---- Data to use

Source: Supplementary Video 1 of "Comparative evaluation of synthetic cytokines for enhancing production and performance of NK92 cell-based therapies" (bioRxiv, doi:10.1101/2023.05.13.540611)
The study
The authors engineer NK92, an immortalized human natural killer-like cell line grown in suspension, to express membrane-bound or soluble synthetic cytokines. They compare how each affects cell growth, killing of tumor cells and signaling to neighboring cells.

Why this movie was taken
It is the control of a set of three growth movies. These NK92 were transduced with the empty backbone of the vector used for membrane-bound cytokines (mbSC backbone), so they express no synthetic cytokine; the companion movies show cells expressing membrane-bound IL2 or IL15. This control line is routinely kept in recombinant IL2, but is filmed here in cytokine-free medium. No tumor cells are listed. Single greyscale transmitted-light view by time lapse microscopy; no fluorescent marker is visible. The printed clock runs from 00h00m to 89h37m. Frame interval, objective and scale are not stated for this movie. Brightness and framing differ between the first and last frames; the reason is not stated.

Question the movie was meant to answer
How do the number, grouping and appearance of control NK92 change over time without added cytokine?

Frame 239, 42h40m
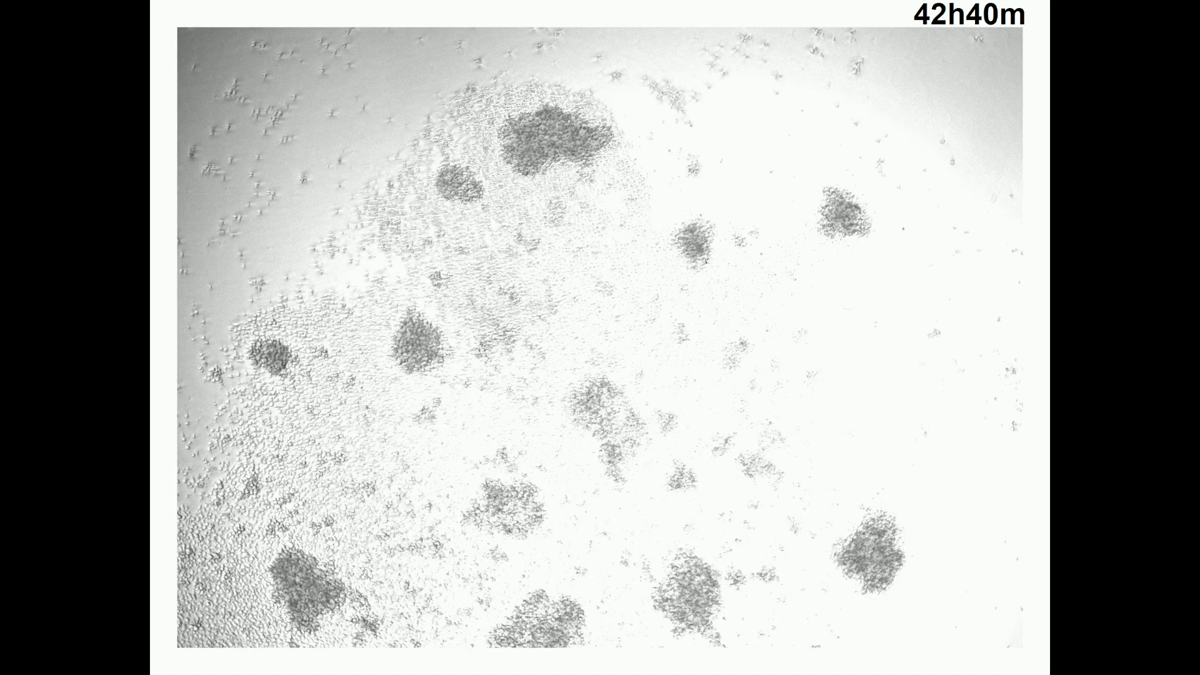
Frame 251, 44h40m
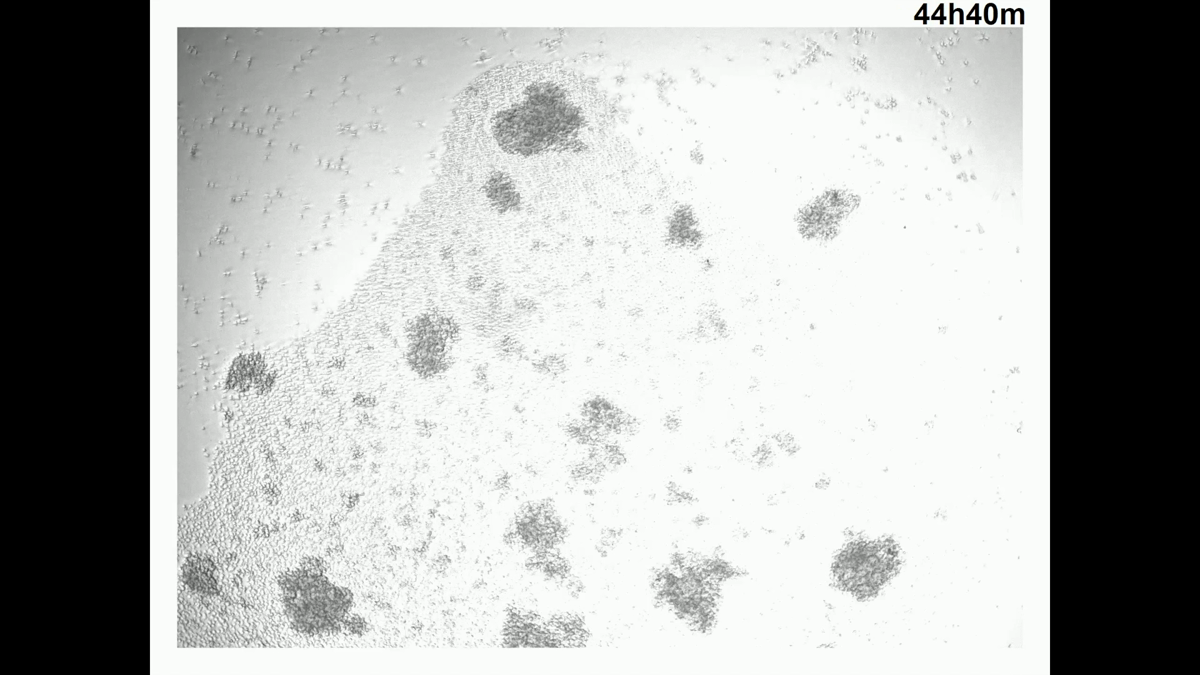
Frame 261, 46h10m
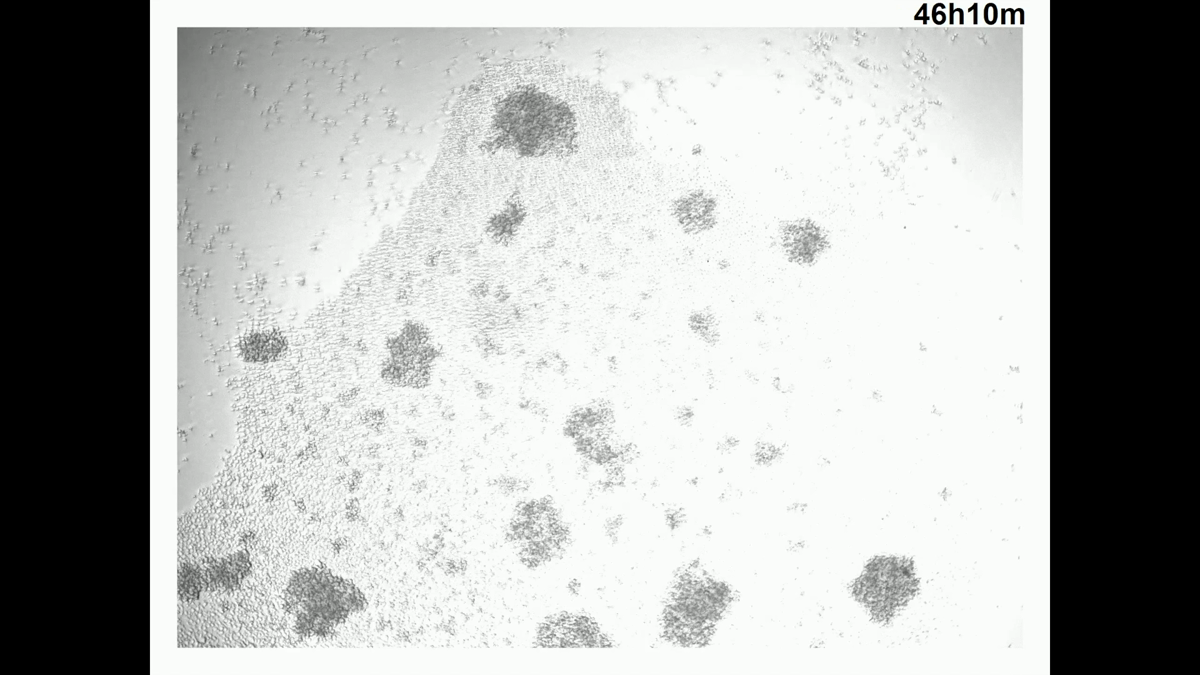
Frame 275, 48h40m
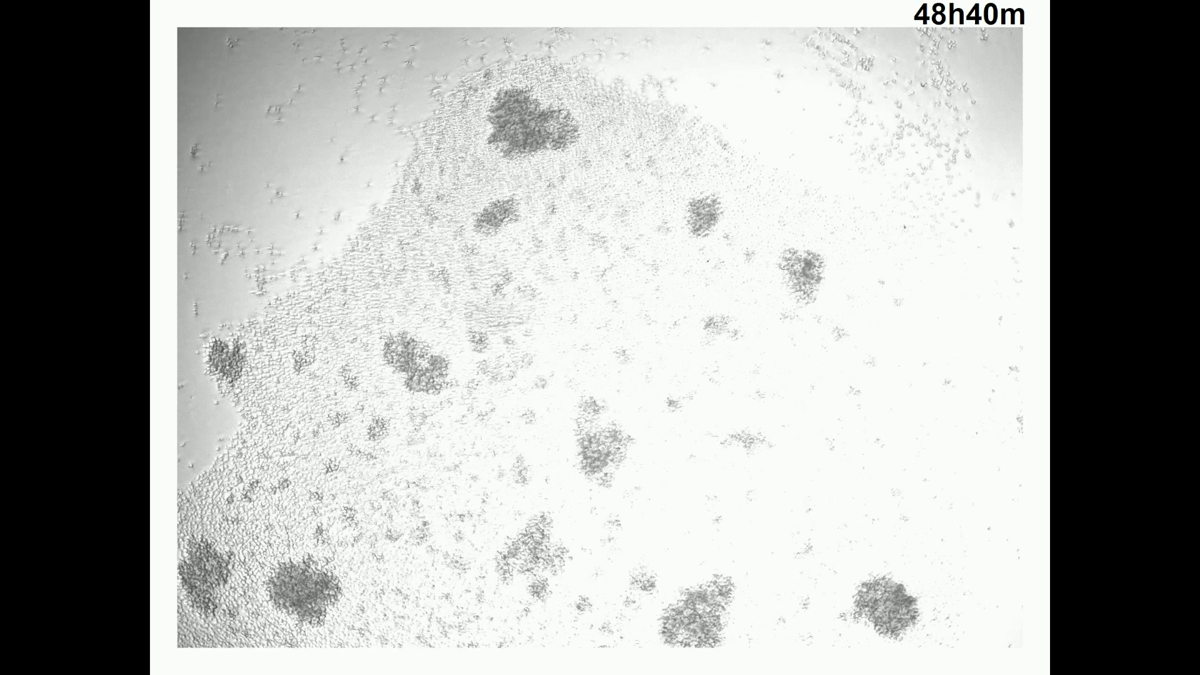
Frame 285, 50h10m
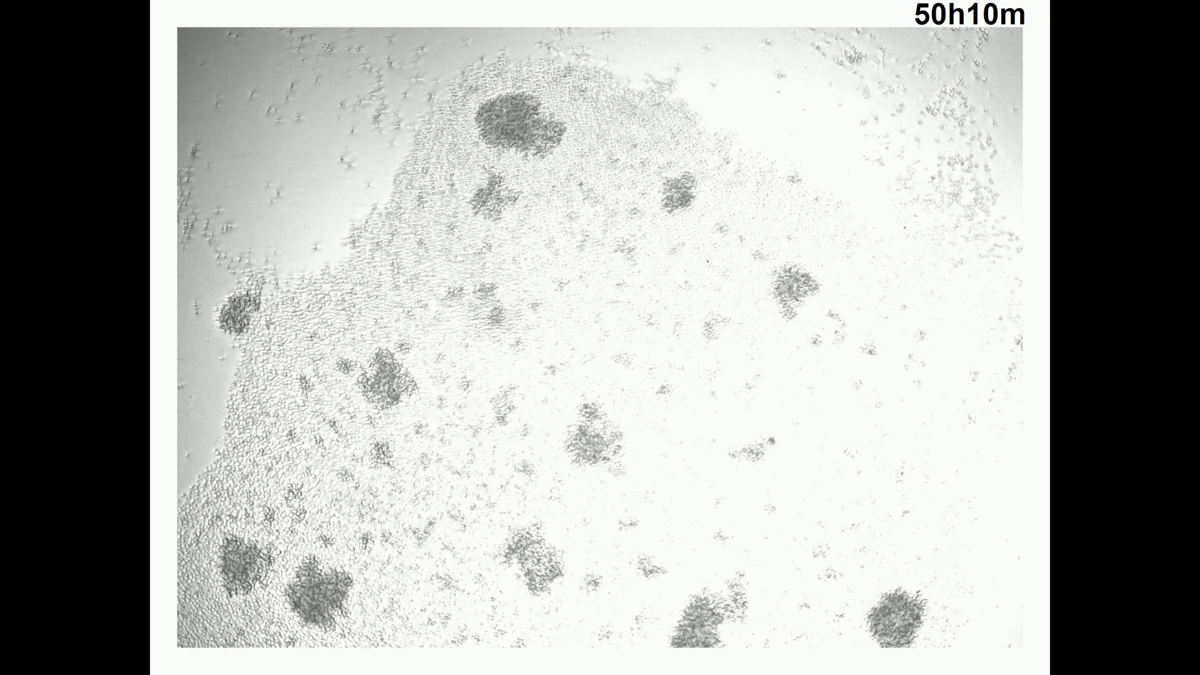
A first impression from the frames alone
The loose-cell sheet behaves like one mobile body: its border goes from concave between aggregates to a smooth convex dome, and both flanks draw in. Seen: the ragged upper-left margin at 42h40m becomes sharp and smooth by 44h40m. From about 46h to 60h the border sags inward between the top aggregate and an aggregate at the left margin, which lie near its corners. By 66h40m the left-margin aggregate lies just outside, and the border between is a convex arc. Loose cells and small clumps that reached the right side at 56h to 66h have largely gone from there by 69h to 72h, leaving a dome bare on both sides. Immobile floor chains outside do not follow. Inference: weak cell-cell attraction could give the sheet an effective edge tension, with larger aggregates pinning or pulling its margin. Convergent flow or a curved well floor could also collect weakly attached cells. The notes mostly treat the left border; the concave-to-convex change and the loss on the right suggest whole-sheet rearrangement. Overexposure on the right weakens that half of the claim.

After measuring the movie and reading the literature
Loose NK92 cells gather into a dome
In one dying control culture, the patch of loose NK92 cells really does round up, clear from the right side and move together with its clumps, but much of the inner right-side clearing falls in a one-hour imaging gap and the movie cannot tell cells pulling on each other from slow currents sweeping them.

What cannot be done comes first: beads, killed cells, tilt or adhesion block would decide the cause, and none can be run on these files. The dome itself is seen in 1 of 3 growth movies.

As control NK92 decline without cytokine, segmented aggregate area falls from 32,291 to 6,282 px between 43h and 87h, and the paper's live counts approach zero by day 4 (Fig. 3B). A close-packed monolayer with a sharp edge remains.

The shape change is real. The upper-left concavity deficit falls from 0.11-0.18 at 44-59h to 0.02-0.04 at 84-89h, unevenly, and later than the first reader's 66h40. The right flank clears: its far strip holds 0.34 dark area at 52.7h and 0.012 after 73h. Floor debris outside does not move: 6 of 6 usable patches show zero shift across the 66h40-67h37 imaging gap, an imposed shift is recovered, and brightness is unchanged. This corrects my own earlier doubt about the debris.

"Mobile body" is supported as description. Border speed and aggregate drift agree in sign in 19 of 23 two-hour windows (rho 0.68), and both turn outward in 3 of 3 windows after 82h. That reversal contradicts "both flanks draw in" as a lasting trend and steady contraction as its cause, but joint movement fits a cohesive sheet as well as cells carried by fluid. Aggregates show no measurable convergence.

Part of the change coincides with the imaging gap. In the main well, the change across it exceeds all 30 ordinary steps of similar length, and 76% of the inner-right loss lies there; only 34% of the far-right loss does. I tested whether sister wells share it: they do not stand out (6 of 30 ordinary steps at least as large in mbIL2, 3 of 30 in mbIL15). A plate-wide disturbance is therefore unsupported, and a local one is inferred from one well.

Isolated aggregates drifting over apparently bare floor gave only 2 candidates, both where overexposure could hide cells.

I lean to passive group transport of weakly held cells (50%), over edge tension (25%), active migration (15%) and simple loss (7%). The mbIL15 well also has a sharp sheet edge that retreats late, so a moving edge is not confined to the starved control. The paper prints the dome as a still but does not discuss it. The nearest paper opened, PMC3422298, concerns adherent epithelial cells; what is new here is only a description of one well's border.

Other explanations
(a) Cell-cell attraction with edge tension, pinned by aggregates (about 25%). For: close-packed sheet with sharp edge, concave between two aggregates, low final concavity, border and aggregates move together (19 of 23 windows). Against: border moves out again after 82h; the inner-right change is concentrated in one gap. Not excluded.
(b) Active migration of surviving cells (about 15%). For: cells rearrange within 30 min beside static debris. Against: low live counts by day 4; stirring also decorrelates.
(c) Loss by death and detachment alone (about 7%): explains falling amount, not the sharp edge or its later outward move.
(d) Saturation, framing or light artefact (under 3%): the strip showed abundant cells before with the same clipping; no shift or light change. Thin cells at the clipped right could still be missed.

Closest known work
Nearest opened: PMC3422298 (passages read): epithelial cells group through transient contacts and migration, and the authors removed non-adherent cells so that drifting cells would not count. Same: adhesion versus transport as causes of grouping. Differs: adherent cells, no sheet border. Seen only as abstract openings, not opened: PMC11285874 (aggregates spreading as a monolayer, tissue surface tension) and PMC5490010 (line tension at cell tunnels). Left as new: only the description of this border in one NK92 well. My searches found no paper on passive redistribution of loose cells in wells; that part rests on general culture knowledge. An incomplete paper identifier in my earlier version was an error and is withdrawn.

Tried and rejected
Plate-wide disturbance at the gap: claimed earlier from selected regions, rejected by a blind 20-tile test (0 of 2 sister wells outlying). Isolated aggregates crossing bare floor as proof of transport: weakened; the ring-texture tracker found 2 mobile candidates on the upper/right side (103 px, 42.7-51.2h; 60 px, 59.7-65.7h), both in the clipped region where thin cells may be hidden, and it did not confirm the top-left one at 68-71h. Framing shift: rejected. Saturation as sole cause of the right-side loss: rejected. Tile flow mapping failed inside the sheet. Early masks, border tracers and chord sag were unreliable. Aggregate convergence: none detected.

--------

◆ What you will do
Exactly as they stand, please print the lines from the first line of the records above down to the line that includes "Why this movie was taken", both of those included and no others.

◆ Answer box
Source: Supplementary Video 1 of "Comparative evaluation of synthetic cytokines for enhancing production and performance of NK92 cell-based therapies" (bioRxiv, doi:10.1101/2023.05.13.540611)
The study
The authors engineer NK92, an immortalized human natural killer-like cell line grown in suspension, to express membrane-bound or soluble synthetic cytokines. They compare how each affects cell growth, killing of tumor cells and signaling to neighboring cells.

Why this movie was taken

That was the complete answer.